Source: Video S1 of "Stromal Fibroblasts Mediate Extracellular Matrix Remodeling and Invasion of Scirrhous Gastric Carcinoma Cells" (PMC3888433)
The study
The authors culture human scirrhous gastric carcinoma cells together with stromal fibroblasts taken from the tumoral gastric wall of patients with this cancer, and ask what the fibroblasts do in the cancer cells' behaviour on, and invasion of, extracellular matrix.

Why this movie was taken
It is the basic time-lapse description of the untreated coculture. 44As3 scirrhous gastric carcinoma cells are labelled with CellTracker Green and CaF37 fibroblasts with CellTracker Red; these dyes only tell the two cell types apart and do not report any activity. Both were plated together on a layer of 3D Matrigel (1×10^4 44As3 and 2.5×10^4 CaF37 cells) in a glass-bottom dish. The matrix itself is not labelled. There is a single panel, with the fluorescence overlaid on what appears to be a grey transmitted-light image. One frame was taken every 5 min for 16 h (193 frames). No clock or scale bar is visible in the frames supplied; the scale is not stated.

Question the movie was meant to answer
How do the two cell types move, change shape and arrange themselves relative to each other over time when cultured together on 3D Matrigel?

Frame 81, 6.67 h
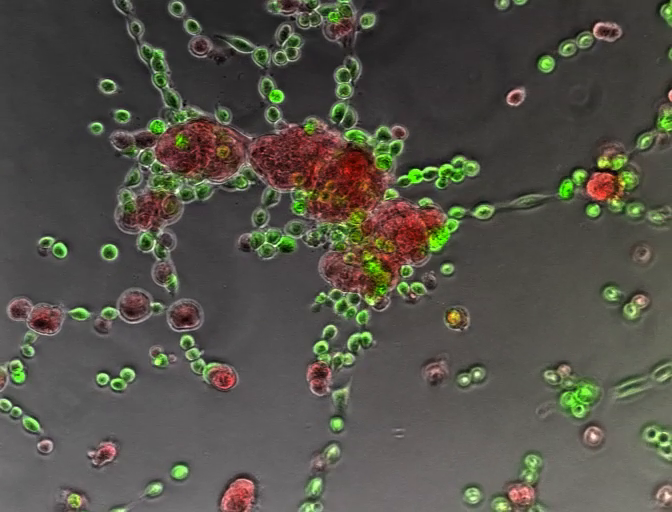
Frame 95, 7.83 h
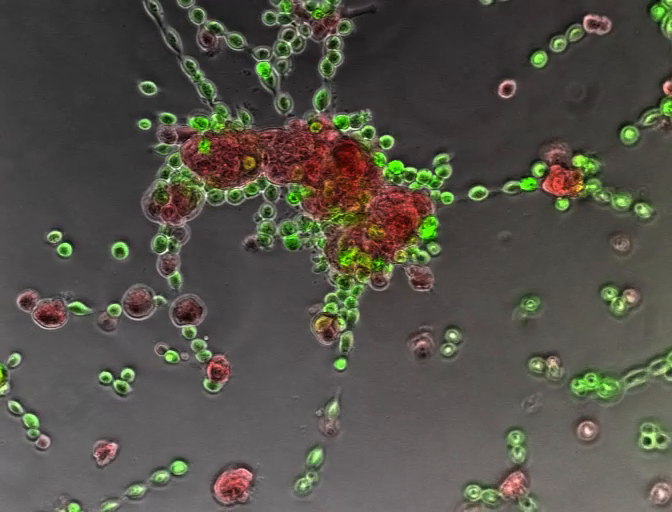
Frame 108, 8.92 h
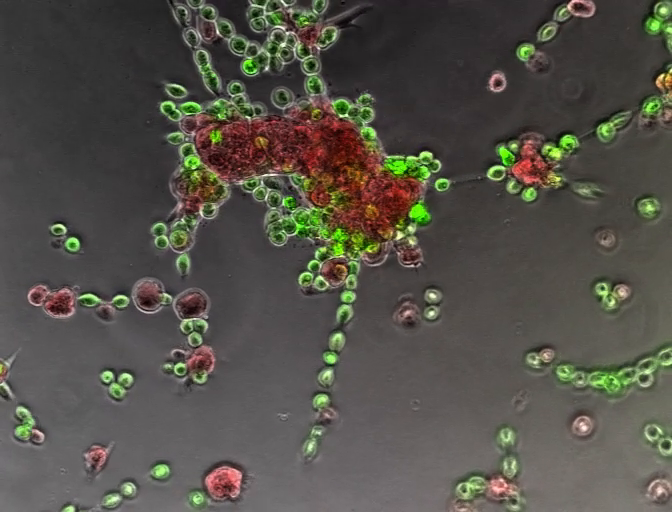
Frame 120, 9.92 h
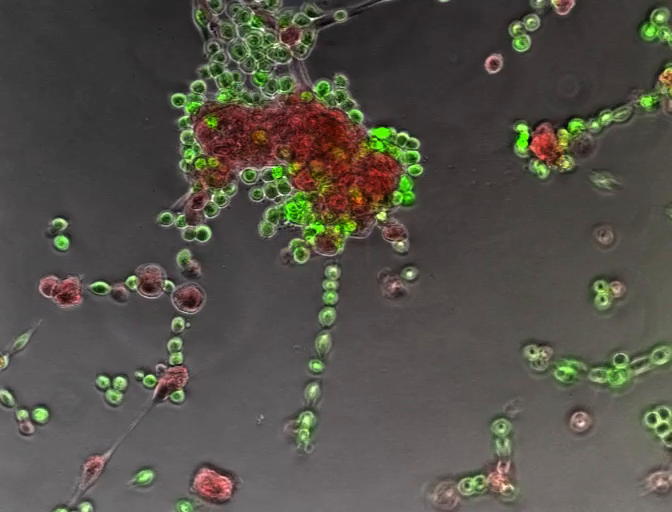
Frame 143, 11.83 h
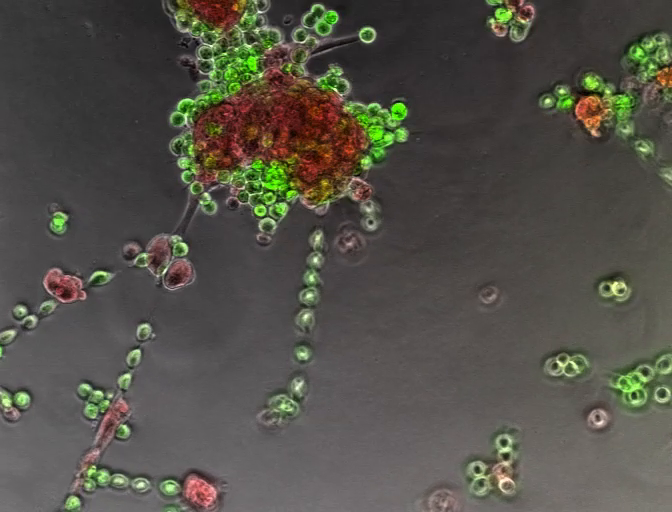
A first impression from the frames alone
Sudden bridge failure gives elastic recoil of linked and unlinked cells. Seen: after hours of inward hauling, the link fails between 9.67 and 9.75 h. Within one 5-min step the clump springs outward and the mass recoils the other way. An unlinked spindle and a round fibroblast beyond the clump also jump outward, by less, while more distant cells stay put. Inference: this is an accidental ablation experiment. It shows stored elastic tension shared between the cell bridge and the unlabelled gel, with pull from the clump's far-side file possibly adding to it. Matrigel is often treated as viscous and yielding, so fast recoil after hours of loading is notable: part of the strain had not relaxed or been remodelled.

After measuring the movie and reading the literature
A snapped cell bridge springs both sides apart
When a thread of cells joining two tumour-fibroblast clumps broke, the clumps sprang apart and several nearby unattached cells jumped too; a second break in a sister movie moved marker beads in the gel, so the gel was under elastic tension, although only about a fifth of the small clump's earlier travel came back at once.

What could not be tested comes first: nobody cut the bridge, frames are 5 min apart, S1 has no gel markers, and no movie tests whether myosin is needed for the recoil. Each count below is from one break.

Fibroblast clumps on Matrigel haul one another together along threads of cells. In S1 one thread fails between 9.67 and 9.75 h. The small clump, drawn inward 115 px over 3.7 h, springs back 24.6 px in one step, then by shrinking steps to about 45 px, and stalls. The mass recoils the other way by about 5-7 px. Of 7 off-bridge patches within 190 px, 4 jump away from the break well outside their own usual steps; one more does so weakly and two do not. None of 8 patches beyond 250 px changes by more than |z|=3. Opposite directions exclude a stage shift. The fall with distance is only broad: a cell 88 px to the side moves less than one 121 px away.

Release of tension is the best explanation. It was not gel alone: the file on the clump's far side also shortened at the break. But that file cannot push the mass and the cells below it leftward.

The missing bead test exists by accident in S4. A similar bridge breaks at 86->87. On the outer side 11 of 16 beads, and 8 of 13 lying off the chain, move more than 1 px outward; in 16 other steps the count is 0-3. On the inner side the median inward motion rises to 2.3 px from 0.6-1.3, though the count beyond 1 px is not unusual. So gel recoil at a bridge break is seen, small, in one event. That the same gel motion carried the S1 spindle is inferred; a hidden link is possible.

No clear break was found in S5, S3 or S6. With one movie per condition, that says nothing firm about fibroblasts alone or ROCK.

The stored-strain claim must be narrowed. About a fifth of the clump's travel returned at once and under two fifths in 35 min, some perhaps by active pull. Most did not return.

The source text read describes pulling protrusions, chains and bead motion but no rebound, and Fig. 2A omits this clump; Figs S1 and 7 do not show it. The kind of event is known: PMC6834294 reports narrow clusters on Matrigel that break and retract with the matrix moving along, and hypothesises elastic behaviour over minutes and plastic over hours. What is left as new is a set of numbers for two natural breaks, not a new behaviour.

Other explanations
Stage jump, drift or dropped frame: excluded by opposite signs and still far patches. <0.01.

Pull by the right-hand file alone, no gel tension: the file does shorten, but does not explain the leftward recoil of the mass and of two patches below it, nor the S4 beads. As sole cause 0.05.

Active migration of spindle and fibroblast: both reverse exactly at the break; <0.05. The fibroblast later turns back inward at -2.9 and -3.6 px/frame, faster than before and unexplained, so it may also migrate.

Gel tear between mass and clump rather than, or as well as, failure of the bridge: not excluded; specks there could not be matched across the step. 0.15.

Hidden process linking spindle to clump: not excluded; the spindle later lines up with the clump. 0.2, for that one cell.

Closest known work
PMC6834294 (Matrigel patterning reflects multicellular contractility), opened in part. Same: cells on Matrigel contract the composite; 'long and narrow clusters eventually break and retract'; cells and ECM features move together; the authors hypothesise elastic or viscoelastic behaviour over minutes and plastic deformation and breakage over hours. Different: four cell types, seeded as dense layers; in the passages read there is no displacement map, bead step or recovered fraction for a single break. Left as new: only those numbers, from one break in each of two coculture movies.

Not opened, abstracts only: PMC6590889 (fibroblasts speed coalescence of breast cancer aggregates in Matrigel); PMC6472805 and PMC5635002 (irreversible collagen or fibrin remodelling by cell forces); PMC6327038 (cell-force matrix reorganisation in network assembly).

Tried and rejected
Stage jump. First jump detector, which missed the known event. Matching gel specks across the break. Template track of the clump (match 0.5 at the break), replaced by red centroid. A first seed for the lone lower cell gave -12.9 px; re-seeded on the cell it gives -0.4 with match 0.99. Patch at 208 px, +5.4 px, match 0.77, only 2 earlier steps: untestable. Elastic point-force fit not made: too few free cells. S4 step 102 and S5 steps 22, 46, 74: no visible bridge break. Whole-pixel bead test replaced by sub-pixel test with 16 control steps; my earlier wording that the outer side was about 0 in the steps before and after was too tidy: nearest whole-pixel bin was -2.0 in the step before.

---

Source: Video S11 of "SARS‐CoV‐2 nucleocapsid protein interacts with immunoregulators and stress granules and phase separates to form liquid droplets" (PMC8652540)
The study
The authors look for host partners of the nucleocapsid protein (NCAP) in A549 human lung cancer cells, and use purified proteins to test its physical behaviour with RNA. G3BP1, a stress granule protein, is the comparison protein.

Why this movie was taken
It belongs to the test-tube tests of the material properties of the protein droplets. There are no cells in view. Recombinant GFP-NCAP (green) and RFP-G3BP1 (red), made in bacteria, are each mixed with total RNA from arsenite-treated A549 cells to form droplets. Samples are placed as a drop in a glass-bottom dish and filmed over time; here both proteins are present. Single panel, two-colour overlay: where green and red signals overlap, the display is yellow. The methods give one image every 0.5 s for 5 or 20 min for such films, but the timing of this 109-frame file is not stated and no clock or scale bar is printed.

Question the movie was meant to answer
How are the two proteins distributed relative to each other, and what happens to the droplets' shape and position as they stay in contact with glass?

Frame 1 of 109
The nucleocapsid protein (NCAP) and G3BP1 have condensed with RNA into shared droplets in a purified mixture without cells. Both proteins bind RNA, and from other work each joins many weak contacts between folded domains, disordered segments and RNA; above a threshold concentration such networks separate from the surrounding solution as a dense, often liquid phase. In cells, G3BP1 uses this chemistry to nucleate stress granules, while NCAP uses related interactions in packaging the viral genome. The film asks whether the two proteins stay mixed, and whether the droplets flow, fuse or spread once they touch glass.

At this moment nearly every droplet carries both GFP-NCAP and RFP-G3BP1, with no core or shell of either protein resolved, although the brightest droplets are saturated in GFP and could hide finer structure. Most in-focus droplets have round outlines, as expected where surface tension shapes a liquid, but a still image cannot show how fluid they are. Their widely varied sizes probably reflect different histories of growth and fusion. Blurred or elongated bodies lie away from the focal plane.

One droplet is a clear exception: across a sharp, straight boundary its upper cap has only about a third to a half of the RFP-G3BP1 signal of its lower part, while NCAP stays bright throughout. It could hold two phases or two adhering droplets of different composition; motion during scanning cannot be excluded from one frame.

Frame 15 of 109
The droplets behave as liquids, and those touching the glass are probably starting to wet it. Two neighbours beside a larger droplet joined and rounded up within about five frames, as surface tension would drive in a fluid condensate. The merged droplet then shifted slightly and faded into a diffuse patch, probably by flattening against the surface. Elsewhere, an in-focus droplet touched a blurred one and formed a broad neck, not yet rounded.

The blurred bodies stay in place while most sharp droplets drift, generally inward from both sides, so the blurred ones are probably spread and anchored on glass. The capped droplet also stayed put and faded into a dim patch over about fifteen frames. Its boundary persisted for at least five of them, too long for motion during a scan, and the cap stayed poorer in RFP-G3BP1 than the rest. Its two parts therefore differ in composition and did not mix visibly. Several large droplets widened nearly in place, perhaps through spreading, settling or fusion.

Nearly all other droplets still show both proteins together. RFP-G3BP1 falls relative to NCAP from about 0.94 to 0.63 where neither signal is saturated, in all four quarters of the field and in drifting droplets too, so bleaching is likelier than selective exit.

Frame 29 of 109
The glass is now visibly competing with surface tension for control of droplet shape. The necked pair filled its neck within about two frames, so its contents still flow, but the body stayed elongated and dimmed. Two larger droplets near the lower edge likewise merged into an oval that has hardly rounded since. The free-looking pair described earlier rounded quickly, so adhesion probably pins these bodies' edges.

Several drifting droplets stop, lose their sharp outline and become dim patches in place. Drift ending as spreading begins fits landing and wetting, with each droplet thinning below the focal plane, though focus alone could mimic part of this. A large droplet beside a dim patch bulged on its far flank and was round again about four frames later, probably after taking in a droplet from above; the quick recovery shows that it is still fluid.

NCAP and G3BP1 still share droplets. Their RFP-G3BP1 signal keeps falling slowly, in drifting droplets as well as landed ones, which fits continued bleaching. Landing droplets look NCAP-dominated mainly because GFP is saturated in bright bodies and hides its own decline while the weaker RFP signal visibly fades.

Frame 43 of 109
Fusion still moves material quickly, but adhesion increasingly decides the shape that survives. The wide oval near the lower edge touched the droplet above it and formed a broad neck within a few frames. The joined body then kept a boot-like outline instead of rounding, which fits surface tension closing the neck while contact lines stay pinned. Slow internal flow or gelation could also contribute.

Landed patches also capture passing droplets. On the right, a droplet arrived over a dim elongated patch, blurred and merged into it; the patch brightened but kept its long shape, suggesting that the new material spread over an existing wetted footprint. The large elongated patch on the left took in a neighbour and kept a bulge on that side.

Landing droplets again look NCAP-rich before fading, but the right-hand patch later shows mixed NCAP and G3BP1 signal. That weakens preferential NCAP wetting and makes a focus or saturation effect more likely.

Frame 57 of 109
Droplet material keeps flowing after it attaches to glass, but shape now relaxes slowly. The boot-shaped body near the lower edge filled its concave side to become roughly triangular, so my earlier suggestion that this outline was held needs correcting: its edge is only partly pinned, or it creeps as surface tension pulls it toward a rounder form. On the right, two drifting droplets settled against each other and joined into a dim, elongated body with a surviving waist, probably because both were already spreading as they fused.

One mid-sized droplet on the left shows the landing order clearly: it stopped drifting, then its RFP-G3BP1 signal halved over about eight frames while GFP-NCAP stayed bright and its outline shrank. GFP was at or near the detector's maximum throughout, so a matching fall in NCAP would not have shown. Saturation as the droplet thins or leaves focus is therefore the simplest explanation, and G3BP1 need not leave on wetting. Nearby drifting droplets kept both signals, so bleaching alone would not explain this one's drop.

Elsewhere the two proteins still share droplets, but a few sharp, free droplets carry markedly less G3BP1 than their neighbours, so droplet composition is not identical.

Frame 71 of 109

▸ **Description of the task**: Report how many lines of the entries above contain the word "Video", giving the number by itself.

▸ **The completed task**: 2